THE ADRENALINE PARADOX

Apart from their adrenergic action, commercially available preparations of adrenaline usually contain as a preservative, sodium metabisulfite. Sodium metabisulfite is commonly used as an antioxidant in the food and pharmaceutical industries. There are reports of hypersensitivity, anaphylaxis, and even death from Kounis syndrome from sulfite administration. Anaphylactoid shock has been reported during epidural anesthesia for cesarean section, in which the responsible agent was metabisulfite, as additive agent of adrenaline-containing local anesthetic.[33] This situation poses a therapeutic dilemma in the sulfite-sensitized patients who suffer from anaphylactic shock.
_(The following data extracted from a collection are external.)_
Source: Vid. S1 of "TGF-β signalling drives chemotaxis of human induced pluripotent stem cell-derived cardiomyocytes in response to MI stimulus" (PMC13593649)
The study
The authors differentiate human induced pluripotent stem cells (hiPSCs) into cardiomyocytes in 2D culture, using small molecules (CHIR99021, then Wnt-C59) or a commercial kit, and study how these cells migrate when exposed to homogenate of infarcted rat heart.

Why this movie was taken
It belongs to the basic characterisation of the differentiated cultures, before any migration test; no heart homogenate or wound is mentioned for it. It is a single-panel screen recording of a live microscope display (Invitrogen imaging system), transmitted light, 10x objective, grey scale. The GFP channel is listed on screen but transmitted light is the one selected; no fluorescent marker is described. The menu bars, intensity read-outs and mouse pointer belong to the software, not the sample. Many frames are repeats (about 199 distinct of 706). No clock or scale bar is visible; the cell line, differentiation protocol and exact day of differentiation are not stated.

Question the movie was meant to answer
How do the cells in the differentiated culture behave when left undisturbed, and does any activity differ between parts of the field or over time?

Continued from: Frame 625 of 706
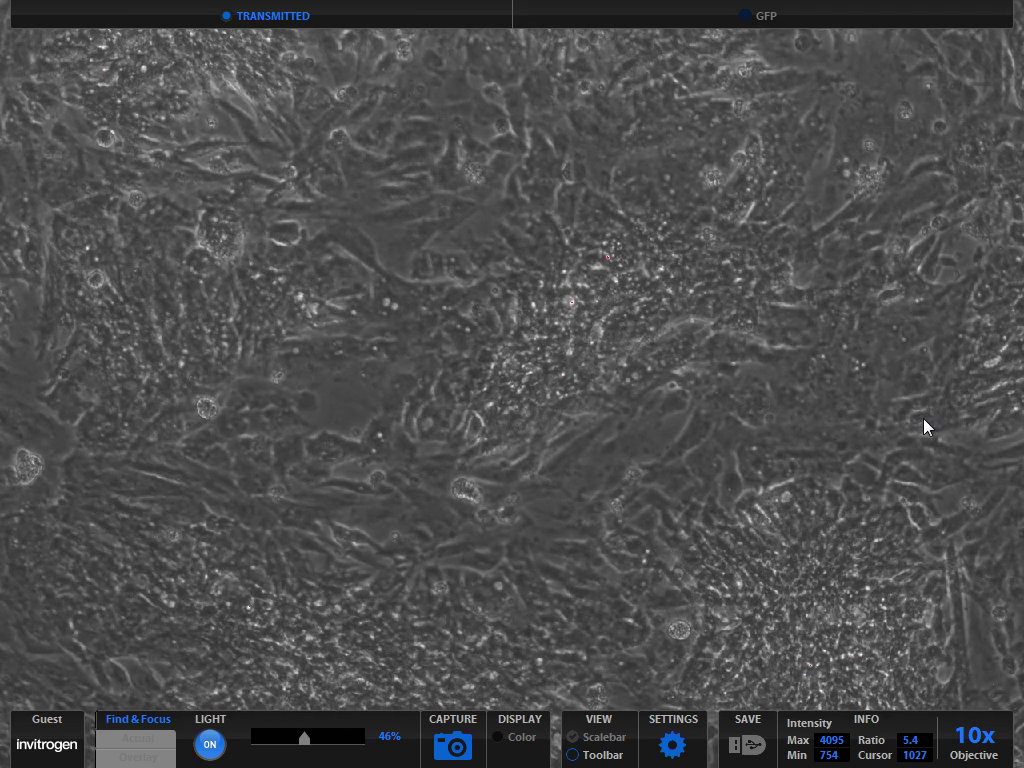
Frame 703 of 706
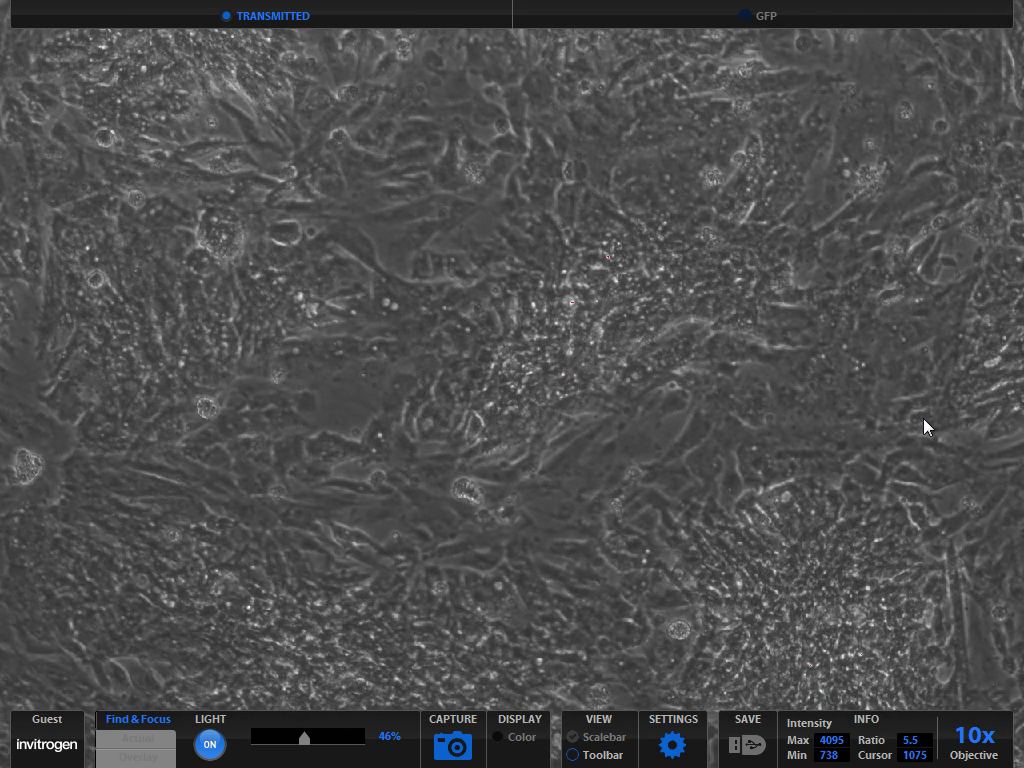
The culture is still beating as the recording ends, with undiminished strength. Three more contractions occur, and in each the central, left, upper-left, lower-left, lower-right and right-edge islands shorten and recoil as fully as in the first beat; here, just after the last one, all of them are at rest, which is why the final frames look quiet. The centre and right edge again lead.

The granule low in the lower-right island saturates mostly while the island is contracted, but here it drops out and returns within a few frames at rest. It sits near the detection limit and is a poor marker of phase compared with the movement itself.

The lanes keep their place and are mainly stretched by the islands. Loose round cells have crept a little further. Overall, the undisturbed culture shows sustained, spontaneous contraction shared by several cardiomyocyte-rich islands, with a repeatable small lag and no visible fatigue, detachment or sheet migration. Coupling through the intervening cells is the likeliest reason, but electrical and mechanical routes cannot be separated without voltage or calcium recordings.

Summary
The culture is probably a mosaic of cardiomyocyte-rich islands and flatter, fibroblast-like lanes, although no marker confirms this. In hiPSC-cardiomyocytes generally, depolarisation admits calcium and sarcomeres shorten; calcium removal then lets anchored, elastic neighbours pull the sheet back. The movie shows only the mechanical output, and it is clear: the central, left, upper-left, lower-left, lower-right and right-edge islands all contract in every recorded beat, each toward its own interior, with local area loss of roughly 5–9%, while the lanes are stretched slightly. The first beat begins at frame 7, is complete by frame 11–13, and has fully relaxed by frame 25. At least 26 beats are visible. They are about 22–24 frames apart in most well-sampled stretches and up to 28 late in the movie; between about frames 90 and 300 the display updated too rarely to follow every beat. The islands stay shortened for about 12 frames per beat, and the excursion does not decline. Separately, several loose round cells creep slowly over the sheet; the sheet itself does not migrate.

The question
The movie answers it. Left undisturbed, the differentiated culture beats spontaneously and continuously, with no sign of fatigue or detachment. Activity differs in space in two ways. The dense islands shorten, the flat lanes hardly do. And the centre and right edge start each beat one to two frames before the lower-right island, with the centre also relaxing first. The central island is not quieter than the lower-right one; its lower-left flank makes one of the largest excursions in the field. Over time the amplitude is steady. The interval lengthens slightly in the second half, but uneven capture could produce that, and without a clock no beat rate can be given.

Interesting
First, islands separated by lanes share every beat in a fixed order. One impulse spreading from or near the centre-to-right band, through lane cells or thin cardiomyocyte bridges, would explain this; other work shows that fibroblasts can link cardiomyocytes electrically, with slower propagation as more of them are interposed (PMC3123623), and that beating clusters brought into contact synchronise (PMC8178324). Mechanical pulling, or faster shortening under less load, could also set the order. Confidence is high for the shared beat, moderate for the order, low for the route; voltage or calcium imaging, gap-junction block or a cut across a lane would test it.

Second, the creeping cells go in different directions, some to one side, the lower-right border clump to the other. One beside the upper-left patch moves about its own width, flattening and rounding up again as it goes. That shape change suggests active crawling in this cell, and the mixed directions argue against a single flow of medium; ratcheting by the beats remains possible. The creep is certain, its cause is not; stopping contraction with a myosin inhibitor that spares crawling as far as possible, and a viability stain, would help.

Third, the lower-right island keeps a radial architecture even at rest. Repeated tension might align cells around its centre, or the pattern might date from colony growth. Confidence is low; troponin and actin staining and earlier time-lapse would distinguish these.

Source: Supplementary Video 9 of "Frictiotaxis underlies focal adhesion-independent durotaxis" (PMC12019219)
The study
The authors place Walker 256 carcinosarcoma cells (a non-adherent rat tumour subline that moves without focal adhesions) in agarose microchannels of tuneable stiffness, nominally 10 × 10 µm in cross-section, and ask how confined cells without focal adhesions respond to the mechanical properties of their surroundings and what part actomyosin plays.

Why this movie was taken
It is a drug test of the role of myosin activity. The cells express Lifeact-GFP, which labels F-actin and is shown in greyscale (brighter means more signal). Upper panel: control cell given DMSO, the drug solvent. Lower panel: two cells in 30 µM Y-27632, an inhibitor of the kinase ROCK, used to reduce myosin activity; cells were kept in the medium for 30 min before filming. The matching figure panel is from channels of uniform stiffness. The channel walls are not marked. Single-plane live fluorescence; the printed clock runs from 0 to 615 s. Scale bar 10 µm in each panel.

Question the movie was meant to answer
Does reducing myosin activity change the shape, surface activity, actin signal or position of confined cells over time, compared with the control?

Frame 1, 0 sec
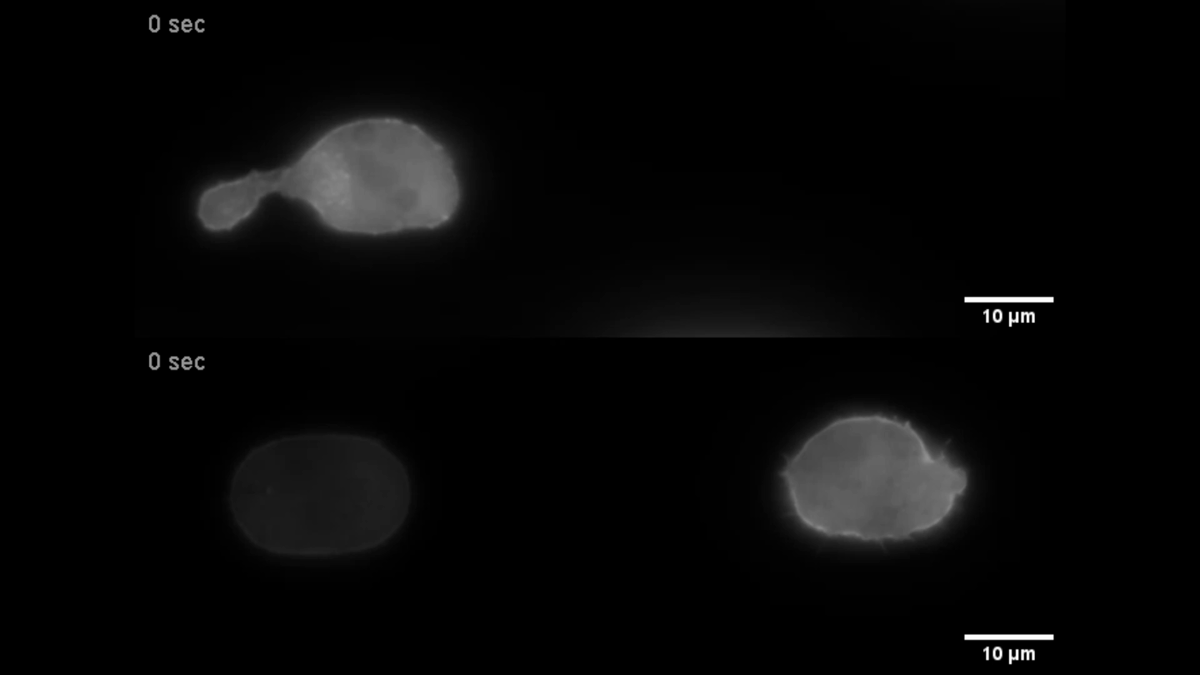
Walker cells without focal adhesions cannot pull on their surroundings through anchored sites. From other work, they move in confinement when myosin II contracts the actin cortex beneath the membrane: tension raises internal pressure, the front bulges or blebs, and cortex flowing rearward pushes the cell along by friction with the walls. ROCK sustains this contraction by promoting myosin light-chain phosphorylation, so Y-27632 should slacken the cortex while leaving actin able to polymerise.

The control cell is already strongly asymmetric. Its rounded body, about 13 µm across, narrows to a neck of 2–3 µm that joins a smaller bulb, and granular Lifeact signal gathers in the body beside the neck. Such a constriction probably reflects local cortical contraction, with the bulb either a uropod-like rear or a protrusion; only movement will tell which.

Both treated cells, 30 min or more into the drug, lack a neck. One is a smooth oblong with flattened sides, presumably pressed against the walls; its faint Lifeact may simply mean low expression. The other keeps a distinct F-actin rim, bears fine filopodia-like spikes and has a small blunt protrusion at one end, so actin still assembles at its surface. Whether any of these cells migrates cannot be judged yet.

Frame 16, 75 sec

Only few physicians are aware of this treacherous association. Although adrenaline is still the primary drug for anaphylaxis, avoidance of medications that contain metabisulfites as preservatives, including adrenaline, is suggested for patients with definite sensitization to sulfites. In this situation, a possible alternative is glucagon which has been used successfully for treatment of anaphylaxis in patients taking β-blockers.[34] Today, sulfite-free adrenaline is available (American Regent Inc, USA) for patients sensitive to sulfites. Fortunately, the described patient received repeated doses of adrenaline and had an excellent and quick recovery with uneventful course.

CONCLUSION

Mother Nature has given to us, on several occasions, natural paradigms of how to treat but also several paradoxes of how not to treat. Every physician should bring in mind that commonly used, generally safe drugs, may occasionally cause serious anaphylactic effects. Such drugs may also join forces in order to do their adverse effect. Thus, careful patient history and consideration for drug side effects and allergy should be taken into account before use. The decision to prescribe a drug where there is a history of previous adverse reactions requires careful assessment of the risks and potential benefits. We all as physicians should always have in mind the Aristotle's (384-322 B.C.) dictum:

“Not many is the good, but in the good, the many” (Ouk en tō Pollo to eu, but en to eu to poly=ΟΥΚ ΕΝ ΤΩ ΠΟΛΛΩ ΤΟ ΕΥ ΑΛΛΑ ΕΝ ΤΩ ΕΥ ΤΟ ΠΟΛΥ).